Did you fix the problem ?

I had faced with similar problem which you mentioned above.

Recently, I tried with updated ROMS svn 514 and it shows better performance than previous ROMS version.

Dr.Arango amended some bugs with parrallel and I believe that the amending brought better result.

Would you try that one?

-JH

shchepet · #11 Unread post by **shchepet** » Sun Sep 26, 2010 3:01 am

I just saw this thread of conversation and to my amusement found what I would characterize as
pristine naiveness: did not we been through this before?

MPI vs. OpenMP .... influence of I/O, and, ... the usual award winning phrase that "benchmarking ROMS is not trivial..."

Contrary to popular belief it is trivial: Poor Man's computing at work -- there is nothing
new about it.

Furthermore, to my experience, the i7-family CPUs machines (by at least a factor of 2)
outperform all previous generations of CPUs, including Core 2 and 5400-series Xeons (that
is ROMS running 8 theads on a Core i7 920 is faster than on 8 threads dual-quad Xeon 5420s).
And yes, it is 8 threads on 4-core i7: hyperthreading makes its 4 cores appear to the
operating system as 8 CPUs, and unlike in the case of Pentium 4 (remember that Intel
HT-technology gimmik?) at this time it actually works(!). I do observe 15...20% gain when
going from 4 to 8 threads. It is impressive.

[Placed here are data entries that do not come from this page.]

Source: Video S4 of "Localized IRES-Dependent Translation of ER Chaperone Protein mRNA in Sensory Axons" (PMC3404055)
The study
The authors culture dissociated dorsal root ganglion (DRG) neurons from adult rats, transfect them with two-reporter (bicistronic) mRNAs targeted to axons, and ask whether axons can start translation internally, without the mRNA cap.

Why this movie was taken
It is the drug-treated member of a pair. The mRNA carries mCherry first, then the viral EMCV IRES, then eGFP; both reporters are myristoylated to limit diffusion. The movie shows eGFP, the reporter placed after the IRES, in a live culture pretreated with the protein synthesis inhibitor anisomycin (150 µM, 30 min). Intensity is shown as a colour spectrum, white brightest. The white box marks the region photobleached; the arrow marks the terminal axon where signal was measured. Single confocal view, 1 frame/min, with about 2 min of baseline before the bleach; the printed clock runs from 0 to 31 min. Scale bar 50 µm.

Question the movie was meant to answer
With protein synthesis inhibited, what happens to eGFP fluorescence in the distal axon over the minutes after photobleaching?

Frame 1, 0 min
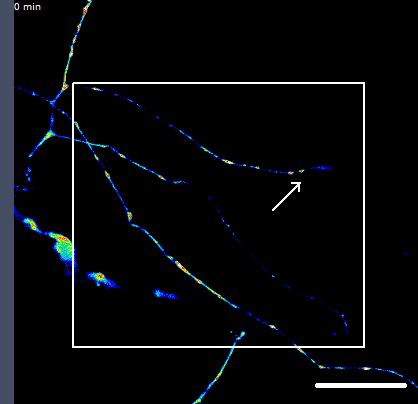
These are axons of adult rat sensory neurons carrying a reporter mRNA targeted to axons. Normally a ribosome is recruited through the mRNA's 5′ cap, but the EMCV IRES lets ribosomes load internally, so eGFP reports cap-independent translation. Myristoylation tethers eGFP to membrane, slowing its spread from elsewhere, though membrane diffusion and vesicle transport can still carry some in. Bleaching will destroy existing fluorescence so that any return must come from new synthesis, with maturation of the chromophore, or from import. Anisomycin blocks peptide bond formation on the ribosome, so it should leave mainly import, plus maturation of eGFP made earlier.

Before the bleach, the axons already hold eGFP, presumably made largely before the drug was added. It is concentrated in beads along thin shafts, probably varicosities where membrane and organelles accumulate, though local synthesis sites cannot be told apart from stored protein here. The arrowed axon keeps bright beads near its tip and ends in a faint, slightly spread terminal, possibly a growth cone. That terminal lies roughly 130 µm inside the bleach region, so unbleached eGFP from the proximal axon would have far to travel. Broader labelled structures nearby may be cell processes or swellings; their identity is unclear.

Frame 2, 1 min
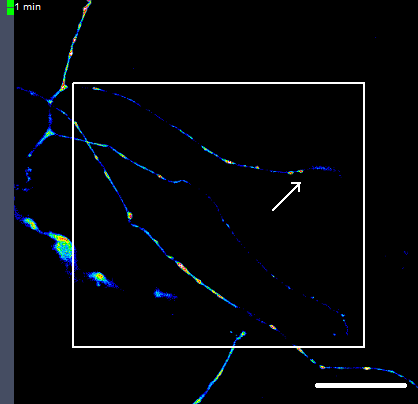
The axons are in steady state: still unbleached, they hold nearly the same amount and arrangement of eGFP as a minute ago. The two bright beads beside the arrow and the faint terminal beyond them persist without clear growth or retraction. Most beads along the other axons also keep their places, which fits varicosities holding a stable membrane pool rather than cargo in steady fast transport, which could cover tens of micrometres in a minute. Single vesicles could still pass unseen between frames. One bead in the long diagonal axon looks longer and less intense, perhaps from local redistribution of membrane or a slight focus change.

A faint link now joins the middle axon to the dim, beaded process beyond it, so these are probably one continuous axon whose thin stretch lies near the detection limit. This stability shows little spontaneous gain or loss under anisomycin, but cannot yet separate halted synthesis from slow turnover.

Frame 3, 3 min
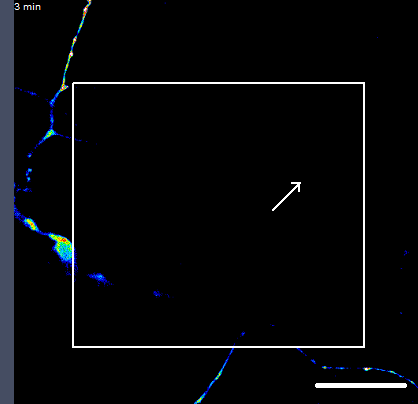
The axons in the bleached region have lost nearly all detectable eGFP fluorescence: intense light has destroyed the chromophores, leaving dark protein in place. The arrowed axon, including its two beads and terminal, is now below detection, so this is the zero point for measuring return. The loss reflects neither protein turnover nor axon retraction, and darkness alone does not show whether the axons are healthy.

The proximal axon running down toward the region keeps its bright beads, so an unbleached eGFP supply remains nearby. Some fluorescence survives inside: the broader structures are dimmer but visible, probably because they began with more eGFP or bleached incompletely. A faint stub of the middle axon reaches about 10 µm inside the edge; it could be residual or early entry from the unbleached side. Axon segments just outside the edge have also dimmed, probably from stray bleaching or exchange with the bleached pool. No return is visible at the arrowed terminal yet.

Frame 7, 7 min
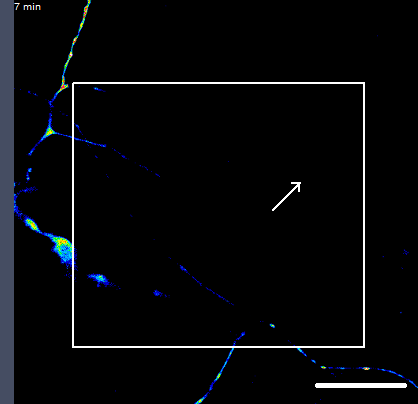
Fluorescent eGFP is returning to axon segments inside the bleached region, but not detectably to the arrowed terminal. The middle axon fits import at first: its stub lengthens from the unbleached edge to about 17 µm by 4 min, and specks reach about 50 µm by 6 to 7 min, where the front stops. At 5 min the branch point feeding it brightens by more than half for a single frame while the rest of the field changes little, perhaps a pulse of membrane cargo or a brief focus change there. Beyond the first 17 µm the axon is faint and patchy, and its far end is no dimmer than the stretch behind it, so this is not a simple diffusion gradient.

The long diagonal axon is less simple still. A bead about 18 µm inside the far edge brightens steadily, and a stretch roughly 45 to 75 µm inside reappears within a minute or so with no continuous visible path from either edge. Import through thin, undetectable stretches, maturation of older eGFP, reversible recovery of bleached chromophores or incomplete inhibition could all contribute.

These axons evidently remain continuous after bleaching. The contrast between partly refilled shafts and the still-dark terminal is what blocked synthesis with slow import predicts, but it is early.

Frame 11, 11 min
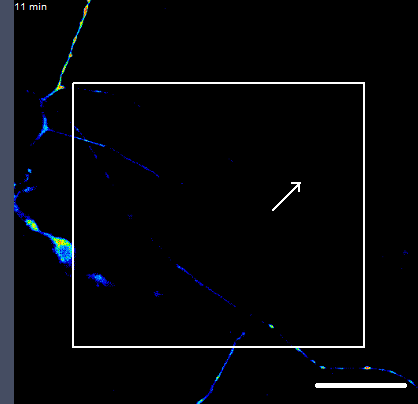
The axons keep refilling their shafts with fluorescent eGFP, but 8 to 9 minutes after the bleach none is detectable at the arrowed terminal. The middle axon's visible front is still about 50 µm inside the edge. Behind it scattered specks become a nearly continuous line, and the outer stretch, about 36 to 47 µm in, gains most, ending brighter than the 18 to 35 µm stretch nearer the supply. Diffusion from the edge alone would not fill the far part more than the middle; eGFP may be held in a thicker segment there, or delivered by vesicles.

The long diagonal axon now shows a chain of faint spots leading from the near edge toward its reappeared stretch, probably marking a thin, continuous axon. Among them the large varicosity at its bend begins to regain eGFP. Its bead near the far edge no longer brightens clearly.

Outside the region, the lower side branch of the branch point loses nearly all detectable eGFP between 7 and 9 min. The branch point then dims, narrows and shifts about 3 µm, and the link to the proximal axon thins below detection for a stretch at 8 to 10 min before partly refilling, while its kink is drawn 4 to 5 µm sideways where a fine process crosses it. Retraction of the side branch or a change of tension is likely, though draining or a focus change could contribute. The broad structures inside dim rather than recover, giving no sign of resupply by synthesis there.

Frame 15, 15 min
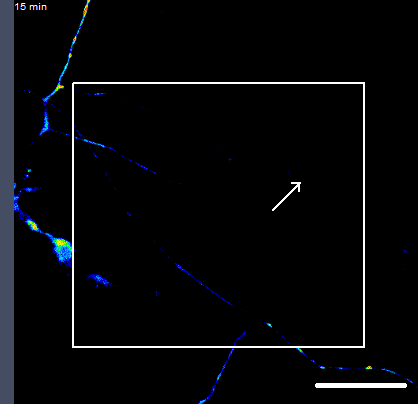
Anisomycin-treated axons are regaining eGFP more slowly, and about 12 to 13 minutes after the bleach the arrowed terminal shows almost none. The middle axon's front has not passed about 50 µm; its first 20 µm or so and its outer stretch look slightly fuller, with a dimmer stretch between. The varicosity at the diagonal axon's bend keeps gaining, while the returned stretch beyond it is close to a plateau.

The uppermost axon, which ran unbroken to the arrowed terminal before the bleach, holds a slightly longer segment just inside the edge, with a few specks trailing beyond it. A spot roughly 40 µm short of the terminal persists at a former bead. A fainter one, seen at 13 and 15 min, lies where the first of the two terminal beads was; it is at the detection limit, and sparse import, maturation and residual synthesis could all produce it.

Unbleached beads in the proximal axon dim a little and the fainter broad structure inside fades almost away, so exchange or repeated imaging is probably not being offset by new eGFP. The link above the branch point refills and its kink begins to return. The shafts keep their paths apart from micrometre-scale shifts, arguing against collapse as the reason for the dark terminal.

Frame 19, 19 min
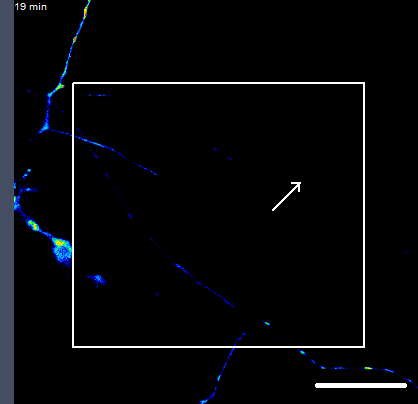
Most returning shafts under anisomycin have reached a near-plateau, and about 16 to 17 minutes after the bleach the arrowed terminal shows no detectable eGFP. The middle axon's front stays about 50 µm inside the edge, and the shaft behind it no longer fills clearly. The long diagonal axon's returned stretch likewise fails to gain, although the varicosity at its bend is slightly brighter.

The main change is in the axon leading to the terminal, where a sparse row of specks grows around the spot 40 µm short of the arrow, on stretches that were brightest before the bleach. Much of the shaft nearer the supply is still dark, so slow import in vesicles, late maturation and residual synthesis all remain possible.

Beads in the proximal axon and beyond the far edge keep fading, while the rounded body outside the region hardly dims. Uniform imaging bleaching therefore does not easily explain all the loss, and exchange with the dark shafts probably contributes. The diagonal axon's bead near the far edge has begun to slide inward, by about 2 µm, perhaps a varicosity or its organelles moving. The kinked link at the branch point straightens by a few micrometres and is continuous again, so an import route remains open.

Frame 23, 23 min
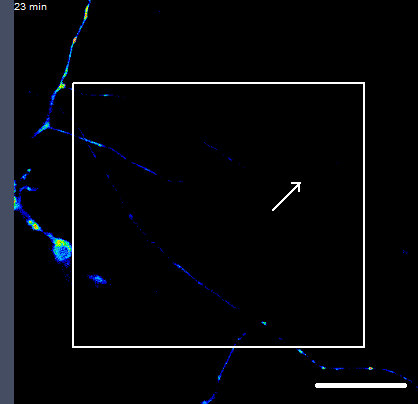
Anisomycin-treated axons still gain a little eGFP in places, but 20 to 21 minutes after the bleach the arrowed terminal is dark again after a single faint speck at 20 to 22 min, seen at the first of its two former beads. A bead in the uppermost axon, about 18 µm inside, brightens step by step. The middle axon holds specks out to nearly 65 µm, past its old front, and the long diagonal axon's chain of spots is more complete, with its bend varicosity brightest at 22 min. The whole field, including unbleached structures, brightens briefly in that frame, so a small focus change explains part of the gain.

The row of specks 30 to 50 µm short of the arrow is longer and more line-like, showing that this part of the arrowed axon is intact and slowly regaining eGFP. Its source could be import, late maturation or residual synthesis.

The diagonal axon's bead near the far edge slides about 1.5 µm further inward. At the branch point, the link pulls out into a nearly straight line, probably under changed tension, and remains continuous. At the field margin, the process that joins the rounded body brightens markedly, so not every unbleached structure is fading; eGFP may be arriving along it, or it may be moving into focus.

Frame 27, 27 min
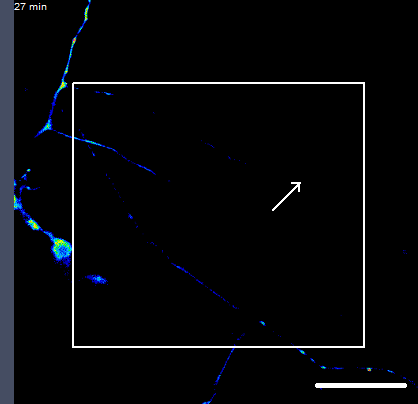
Axons under anisomycin now mostly redistribute the little eGFP they have regained, and 24 to 25 minutes after the bleach the arrowed terminal shows none, apart from one speck at its first former bead at 25 min. The middle axon fills more evenly across the edge and through its first 20 to 25 µm, while its solid front stays near 50 µm and the specks beyond flicker down to one. That fits tethered eGFP spreading slowly from the unbleached side over the first part, though the outer stretch, 35 to 45 µm in, remains brighter than the part between. The bead in the uppermost axon gives way to a longer, dimmer segment, perhaps because its membrane pool spread or the varicosity changed shape.

The row of specks short of the arrow is slightly fainter and more broken in this frame, but it now includes a patch closer to the terminal, so eGFP along the arrowed axon is being held or extended rather than lost. The diagonal axon's bead near the far edge stops sliding, and its bend varicosity keeps its slow gain.

The nearly dark terminal is what blocked translation predicts, although this culture alone cannot show that untreated axons would recover.

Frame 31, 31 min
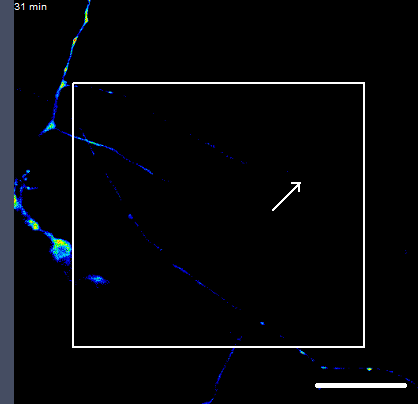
Axons under anisomycin end the recording with very uneven eGFP recovery. About 28 to 29 minutes after the bleach, the arrowed terminal has regained almost none: a single faint speck, present in each minute from 28 to 31, marks the first of its two former beads at about a tenth of that bead's former peak, while the second bead and the spread tip stay dark. Because it recurs in one place, it is probably real return, but far too little to count as recovery.

The row on the arrowed axon short of the terminal is at its fullest, still under about a tenth of its former brightness. The diagonal axon's stretch and bend varicosity hold about 15%. By contrast the middle axon's first 17 µm is back to roughly 70%, while its front remains near 50 µm. This strong recovery near the supply and weak return farther in favours import as the main source near the edge; the thin return deep in the region could also be late maturation or residual synthesis.

The whole field brightens at 28 to 30 min and falls again, which points to focus rather than a burst of eGFP. The branch point shifts 2 to 3 µm toward the bleached region, probably under changed tension, and stays connected.

Blocked synthesis with limited import best explains the nearly dark terminal. Because anisomycin stops ribosomes however they were recruited, this result alone cannot demonstrate IRES-driven initiation; that needs untreated axons and IRES controls.

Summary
Adult rat sensory axons carry an axon-targeted mRNA whose EMCV IRES can load ribosomes without the cap, so eGFP reports internal initiation. Myristoylation tethers eGFP to membrane and slows its import. Anisomycin blocks elongation, leaving mainly import and the maturation of older protein.

At 0–1 min the axons held stable, beaded eGFP, presumably made mostly before treatment. By 3 min the bleach had removed nearly all fluorescence inside the region, including the arrowed terminal. By 7 min shafts near the edges were regaining eGFP. The middle axon's front reached about 50 µm and stopped; its first 17 µm kept filling to roughly 70% of its former brightness, and a stretch near the front filled more than the part behind it, which simple diffusion does not predict. A stretch of the long diagonal axon returned early and levelled off near 15%, while the varicosity at its bend rose slowly to a similar fraction. Specks on the arrowed axon, 30–50 µm short of the terminal, increased from about 15 min to 31 min but stayed under about a tenth. The terminal stayed almost dark. The proximal axon and segments beyond the far edge dimmed, more than the rounded body beside the region did, and one process at the field margin brightened.

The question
With synthesis inhibited, the terminal axon loses its eGFP at the bleach and regains almost none for 28–29 minutes. The 0 min frame shows the beads and terminal, and 3 min shows their loss. A speck at the first former bead appears on and off from 13 min and in every frame from 28 to 31 min, at about a tenth of the bead's former peak; the second bead and the tip stay dark, though a modest return of the originally faint tip would fall below display sensitivity. Elsewhere, recovery is strong next to one edge and weak deeper in.

The movie answers clearly for this terminal. It answers only partly why: blocked translation with limited import fits best, but poor axon health or weak residual synthesis remain possible. In the paired untreated movie, a terminal regains eGFP at its tip by about 10 min and the axon lengthens, although its bleach was less complete and it is a single axon. Neither movie alone shows that the IRES drives initiation.

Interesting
First, the diagonal axon regains eGFP well inside the region, before any continuous path is visible, and stretches from about 55 to 135 µm along it return a similar fraction, roughly 12–17%, rather than falling off from the edges. Thin-shaft import, chromophore maturation, reversible dark states (a known complication of GFP bleaching, PMC4169462) or residual synthesis could explain it. Dark states alone do not, because equally bright terminal beads stayed dark. Bleaching fixed axons would test dark-state recovery; bleaching flanking segments repeatedly would test import; a photoconvertible reporter would separate old from new protein.

Second, a bead on that axon slides about 6 µm away from the far edge, mostly between 13 and 24 min, and then stops, while beads just outside barely move, arguing against stage drift. It may be a varicosity drifting slowly or changing shape. It can be followed in every frame, so it is the same bead. Faster imaging with membrane and mitochondrial markers, with and without microtubule drugs, would test this.

Third, the branch point's lower side branch fades to a stub between 7 and 9 min. The link above it then kinks sideways by 4–5 µm where a fine process crosses, and straightens by about 21–23 min as the branch point swings back. Retraction of the branch and a pull from the crossing process could have altered tension, though eGFP loss could mimic retraction. Confidence is moderate for the movement and low for the cause; a membrane dye and myosin inhibition would help.

First, lets eliminate irrelevant suspects: time spent in I/O is neglidible: you running
on a single machine.

Obviously OpenMP is faster than MPI in such conditions, but that is kind of trivial.

Now I have a set of questions:

old:

What is you grid size and what is you partition?

and new:

What are the BIOS settings of your machine?

FSB?

Memory speed?

Memory profile?

Memory timings?

Did you set you BIOS to "all default" or you played with it?

ce107 · #12 Unread post by **ce107** » Mon Sep 27, 2010 11:45 am

shchepet wrote: Furthermore, to my experience, the i7-family CPUs machines (by at least a factor of 2) outperform all previous generations of CPUs, including Core 2 and 5400-series Xeons (that is ROMS running 8 theads on a Core i7 920 is faster than on 8 threads dual-quad Xeon 5420s).

This is a statement that holds true more or less for the Nehalem/Westmere (Core i7 tick/tock) when it comes to other ocean models (eg. MITgcm) as well and many other codes that exercise the memory subsystem extensively enough. Intel had been constricted performance-wise for years by sticking to the Front Side Bus and with QPI in the i7 it got things right for a change. A superior branch predictor helps as well but not so much for our type of codes.

shchepet wrote: And yes, it is 8 threads on 4-core i7: hyperthreading makes its 4 cores appear to the operating system as 8 CPUs, and unlike in the case of Pentium 4 (remember that Intel HT-technology gimmik?) at this time it actually works(!). I do observe 15...20% gain when going from 4 to 8 threads. It is impressive.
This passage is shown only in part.